What you need to do:
Show every line of the records below that contains the word "switch".

Dataset excerpts:
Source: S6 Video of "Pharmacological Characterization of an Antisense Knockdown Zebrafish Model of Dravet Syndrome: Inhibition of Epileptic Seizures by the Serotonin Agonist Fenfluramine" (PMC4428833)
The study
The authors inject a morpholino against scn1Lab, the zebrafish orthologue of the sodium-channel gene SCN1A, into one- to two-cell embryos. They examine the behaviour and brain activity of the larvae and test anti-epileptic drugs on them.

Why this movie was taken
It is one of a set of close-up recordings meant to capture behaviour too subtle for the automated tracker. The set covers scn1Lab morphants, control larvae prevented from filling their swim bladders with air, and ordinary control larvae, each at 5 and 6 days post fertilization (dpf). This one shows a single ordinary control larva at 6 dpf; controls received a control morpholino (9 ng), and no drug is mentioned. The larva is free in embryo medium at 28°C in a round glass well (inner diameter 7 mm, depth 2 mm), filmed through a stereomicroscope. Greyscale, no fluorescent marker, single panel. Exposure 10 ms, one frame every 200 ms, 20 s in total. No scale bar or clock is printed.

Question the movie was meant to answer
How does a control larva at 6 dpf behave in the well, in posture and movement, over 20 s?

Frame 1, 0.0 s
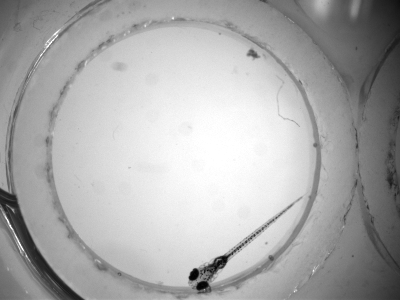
The system is a free-swimming zebrafish larva at 6 dpf, an age at which brain, spinal cord and trunk muscle already produce complete behaviours. In larval zebrafish generally, reticulospinal neurons in the hindbrain trigger spinal circuits that contract left and right muscle segments alternately, giving short swim bouts separated by glides and rests. The inner ear's vestibular signals, together with an air-filled swim bladder, keep the back uppermost. Voltage-gated sodium channels such as scn1Lab carry the action potentials behind this; when scn1Lab is lost, inhibitory neurons are thought to be especially affected, so activity can become seizure-like. This larva received a control morpholino, so it should show the normal pattern against which morphant posture and movement are judged.

At this moment the larva holds itself upright and straight, its head by the wall and its tail reaching back along a chord of the well. Both pigmented eyes show on either side of the head, as expected when the back faces up, and the trunk has no bend that would mark an active tail beat. It is probably resting between bouts, though a single 10 ms exposure cannot exclude a slow glide. Its position by the wall fits the edge preference known in larvae, but one frame cannot establish it.

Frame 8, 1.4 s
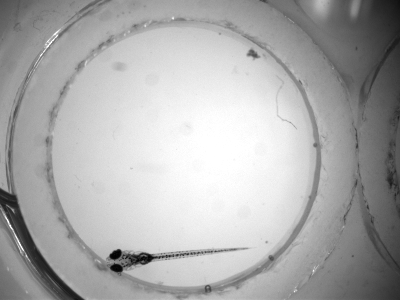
The larva makes two short swim bouts separated by a rest, the beat-and-pause rhythm expected of a healthy nervous system at this age. The first bout shows directly: at 0.2 s the tail is curved and blurred by its own beat while the trunk near the head stays stiffer. By 0.4 s the body is straight and the larva then holds its place until about 1.0 s. A second move is complete by 1.2 s, its tail beat falling between exposures, and the larva is at rest again now. Each bout carries it about a third of a body length and turns its heading away from the glass, so it follows the curve of the wall. The turn probably comes from slightly stronger tail bends on one side, perhaps guided by touch or sight of the wall.

Both eyes stay visible on either side of the head once it stops, so balance survives each bout. The bouts end cleanly, with no sustained bending or shaking. The earlier reading of rest fits: the first beat came soon after.

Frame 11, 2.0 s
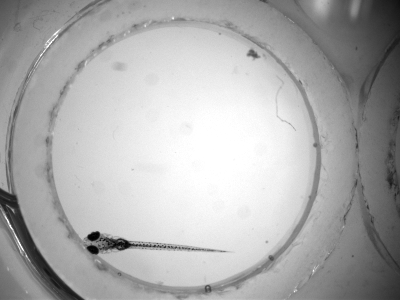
The larva rests until 1.6 s, then makes a third bout that is over, at least in its active tail beating, by 2.0 s. At 1.8 s the tail holds an S-shape, bent one way nearer the trunk and the other way toward the tip, and its motion smears even a 10 ms exposure. Opposite bends at the same instant fit a contraction wave passing tailward, with left and right muscle segments firing out of phase. In larval zebrafish, commissural inhibitory neurons in the spinal cord enforce that alternation.

The head has barely moved at 1.8 s, so this is probably early in the bout. By 2.0 s the body is straight, about a fifth of a body length further on, and has turned roughly 10° away from the nearby wall. The gentle bend and small turn suggest a slow routine swim rather than an escape. The three bouts were first seen at 0.2, 1.2 and 1.8 s, so the interval has varied from about 1.0 to 0.6 s, each known only to within one frame. An upright, straight posture follows each bout, with no sign of convulsion.

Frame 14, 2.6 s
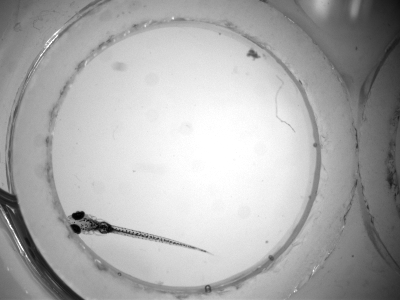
The larva rests, then makes a fourth bout, keeping its beat-and-pause rhythm. It holds position through 2.4 s with the tail straight, which supports the earlier reading that the third bout had ended by 2.0 s. By 2.6 s it has moved about a sixth of a body length and turned roughly 8–10° further away from the glass ahead. The tail beat itself fell between exposures. A slight curve remains toward the tail tip, on the wall side, so the bout is probably just ending.

The body has shifted obliquely to its own axis, along the curve of the wall, with the snout still beside it. Thrust was probably deflected as the head met or neared the glass, so contact may do part of the turning, alongside any asymmetric tail beat.

Both eyes still show evenly, and the rounded outline behind the head, probably the swim bladder, stays on the midline. The larva therefore remains upright without visible rolling, despite working against the wall.

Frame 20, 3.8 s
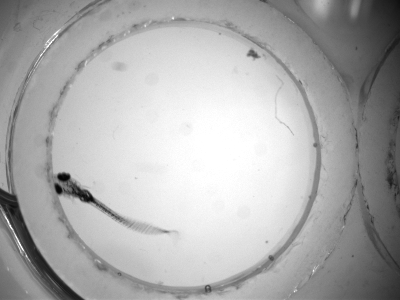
The larva rests, then makes a fifth bout and starts a sixth, still working its way around the wall. It holds still from 2.6 to 3.0 s, confirming that the fourth bout had ended. At 3.2 s the rear tail is sweeping, and by 3.4 s the body is straight again, about a sixth of a body length on and turned roughly 10°. The sixth bout is under way at 3.8 s, with the head already moved a little over a tenth of a body length. This time the head blurs slightly too, suggesting a more vigorous beat.

In both exposures the tail bends mainly to the larva's right, the side away from the wall and the side it turns toward. This supports a right-biased motor drive, though two snapshots cannot show the whole beat, and the glass probably still redirects thrust. The right pectoral fin stands out from the body at 3.2 s; larvae usually beat these fins in slow swims, so this fits routine swimming rather than escape. Both eyes remain visible, so balance holds.

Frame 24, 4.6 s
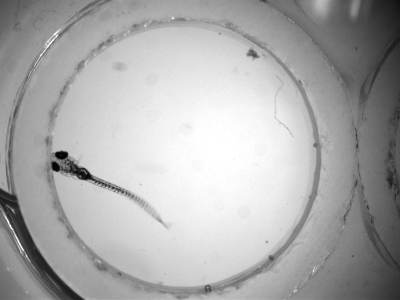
The larva finishes its sixth bout, rests, and is in a seventh at 4.6 s. Most of the sixth bout's travel was already over at 3.8 s, because the head advances only about a twentieth of a body length more by 4.0 s. The body is then straight and holds position through 4.4 s, suggesting that motor drive to the trunk muscles stops cleanly.

By 4.6 s the rear tail is blurred by its beat and bends to the larva's left, toward the wall. This weakens the earlier case for a right-biased drive: the sampled bends now include both sides, as expected of alternating muscle contraction. The head has slid about a tenth of a body length along the glass with little rotation, so the wall probably redirects forward thrust sideways.

The right pectoral fin stands out during both beats and lies closer to the body at rest, fitting fin use in slow swimming. Both eyes stay visible, with no sign of rolling.

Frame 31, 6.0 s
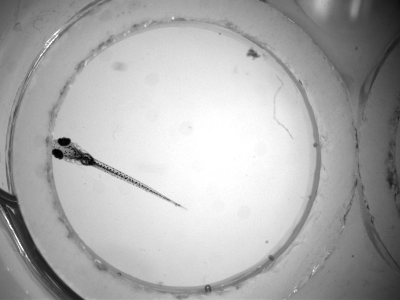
The larva ends its seventh bout, rests, then makes an eighth that gains it little distance, because it is swimming into the wall. After 4.6 s the head slips only about another fiftieth of a body length. The tail is straight by 4.8 s and the larva holds position through 5.2 s, so the pause is a real rest.

At 5.6 s the tail carries opposite bends along its length, and the tail fin smears into a fan within one exposure. This supports a tailward wave from alternating left and right muscle contraction. By 5.8 s it is straight again, and it stays still at 6.0 s.

The head has moved only about 6–7% of a body length, sideways along the glass, with a turn of no more than a degree or two. The strong beat makes weak motor drive an unlikely cause; the glass probably blocks forward thrust and leaves a small sideways slip. Both eyes remain visible, so the larva stays upright, and the clean stop shows no convulsive after-movement.

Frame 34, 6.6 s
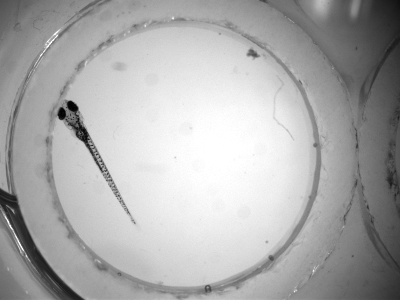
The larva rests through 6.2 s, then makes a ninth bout that turns it out of the nearly head-on contact that blocked the eighth. By 6.4 s its head has already swung about 25° to the right and blurs along with the whole body, so this beat is more vigorous than most before it. The trunk bends right while the tail bends left, again fitting a tailward wave of muscle contraction. By 6.6 s it is straight, about a quarter of a body length on and turned roughly 35° in all, well beyond the earlier 10° turns. The early rightward trunk bend suggests a motor drive biased to that side, probably helped by wall contact. The S-shape and limited turn favour a routine turn over an escape.

Both eyes remain visible, but the swim bladder now lies slightly toward the wall and more of the left flank shows. The larva has probably rolled a little during the turn, and the next frames should show whether its balance reflexes correct this.

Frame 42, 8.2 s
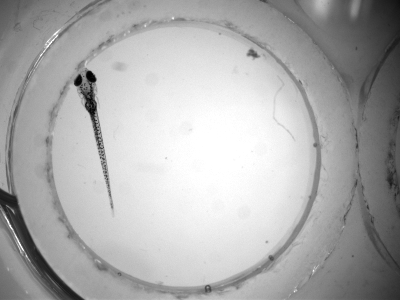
The larva levels itself, then makes two more bouts around the wall and tilts again after them. From 6.6 to 7.2 s it rests still slightly rolled, with its swim bladder toward the wall and its left flank exposed. By 7.4 s a tenth bout has moved it about a tenth of a body length and turned it roughly 4° right. The bladder is now close to the midline, both pectoral fins stand out, and the flank is less exposed. Because the tilt persisted through the pause and mostly disappeared with the bout, righting was probably active, with vestibular signals adjusting fin and trunk muscle output; contact with the glass may also have helped.

The larva then rests through 8.0 s, and a slight tilt to the same side creeps back as its fins fold in. An eleventh bout by 8.2 s carries it about a sixth of a body length, turns it another 13° or so to the right and leaves it more tilted, though less than at 6.6 s. Both tail beats largely escaped the exposures. Balance is therefore being adjusted repeatedly rather than restored once. The roll stays small, unlike a lasting loss of balance, and the pauses still show no convulsive movement.

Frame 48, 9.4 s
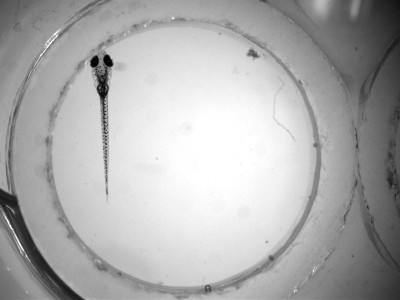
The larva rests, makes a twelfth bout and rests again, still following the wall in routine swimming. It holds position from 8.2 to 8.8 s, confirming that the eleventh bout had ended almost completely by 8.2 s. By 9.0 s it has advanced about 15% of a body length and turned roughly 9° to the right, and it then stays straight and still through 9.4 s. The whole tail beat fell between exposures, so it cannot show whether a right-biased motor drive caused the turn.

The head moved obliquely to the body axis, along the curve of the glass. This again suggests that the wall redirected thrust, probably alongside some tail asymmetry. About 0.8 s separates this bout from the last, matching the earlier rhythm.

The small roll present at 8.2 s lasts through that rest, with the swim bladder and back stripe slightly toward the wall. It has largely eased by 9.0 s, leaving only a trace through 9.4 s. As at 7.4 s, the levelling comes with a bout, which fits balance reflexes acting through fins and trunk muscle, although the glass could also have nudged the body upright. The still pauses show no convulsive movement.

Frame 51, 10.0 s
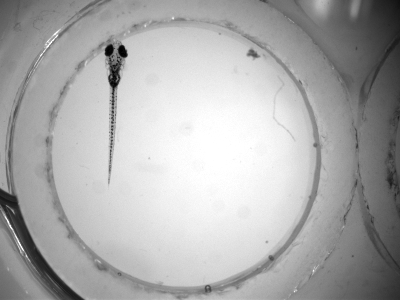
The larva rests through 9.6 s, then makes a thirteenth bout along the wall and is nearly still again by 10.0 s. By 9.8 s it has moved about a tenth of a body length and turned roughly 5° to the right. It slips less than 1% of a body length more by 10.0 s, so muscle thrust has probably ended. The strong phase of the beat again escaped the exposures, and the tail is already back to the nearly straight line it holds at rest. The interval of about 0.8 s keeps the earlier rhythm, and no shaking follows.

The pigment stripe along the back now lies centrally, with similar flank on either side, so the trace of roll left at 9.4 s is gone. This further levelling with a bout again fits balance reflexes acting through fins and trunk muscle, although contact with the glass could also contribute.

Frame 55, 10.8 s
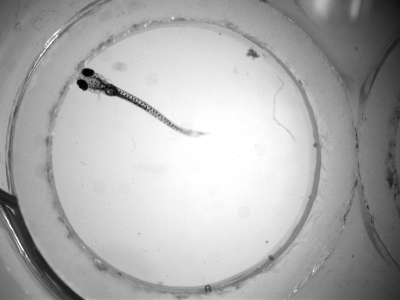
The larva rests through 10.4 s, then reverses its turning direction, swinging left toward the glass after a long run of right turns. By 10.6 s it has turned about 18° left with its head almost in place, the tail tip bent left and the right pectoral fin held out. By 10.8 s it has turned roughly 65° in all, the largest turn so far, and nearly faces the wall. The rear tail now bends right and is blurred, so it is still beating.

The opposite tail bends again fit alternating muscle contraction. The body is sharp at 10.6 s, so this may be one prolonged bout or two in quick succession. The wall should deflect the head rightward, so a left turn against it points to a left-biased motor drive. In larval zebrafish, hindbrain circuits hold turns to one side for several seconds and then switch, which may be happening here.

Both eyes remain visible, though uneven flanks suggest a slight roll. The controlled beat does not look convulsive.

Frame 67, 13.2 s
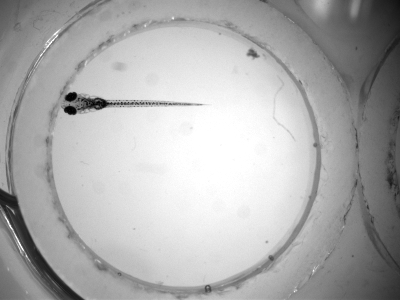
The larva finishes its large left turn, rests, then makes two gentler bouts that carry it back along the wall in the opposite direction. Its tail is straight by 11.0 s, and it holds position through 12.0 s, a longer pause than most. By 12.2 s it has moved about 6% of a body length and turned roughly 7° left, its beat falling between exposures. After another rest the next beat is caught at 13.0 s: the rear tail bends sharply left, by about 50°, and the fin smears into a fan, while the head has gained only about 5% of a body length. By 13.2 s the tail is straight, the head is about 12% of a body length further on, and this bout has turned it some 20° left.

The continued left turns, and the left bend at 13.0 s, fit the suggested switch in hindbrain turning state. They are weaker evidence than the first reversal, because one exposure cannot show both sides of a beat, and the head now meets the glass slightly left of perpendicular, so contact would also deflect it leftward.

The slight roll persists through the rests, but by 13.2 s the back stripe and swim bladder lie on the midline with matching flanks. As at 7.4 s, levelling accompanies a bout, so vestibular reflexes probably correct posture during movement. The still pauses show no convulsive activity.

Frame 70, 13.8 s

Output below:
The opposite tail bends again fit alternating muscle contraction. The body is sharp at 10.6 s, so this may be one prolonged bout or two in quick succession. The wall should deflect the head rightward, so a left turn against it points to a left-biased motor drive. In larval zebrafish, hindbrain circuits hold turns to one side for several seconds and then switch, which may be happening here.
The continued left turns, and the left bend at 13.0 s, fit the suggested switch in hindbrain turning state. They are weaker evidence than the first reversal, because one exposure cannot show both sides of a beat, and the head now meets the glass slightly left of perpendicular, so contact would also deflect it leftward.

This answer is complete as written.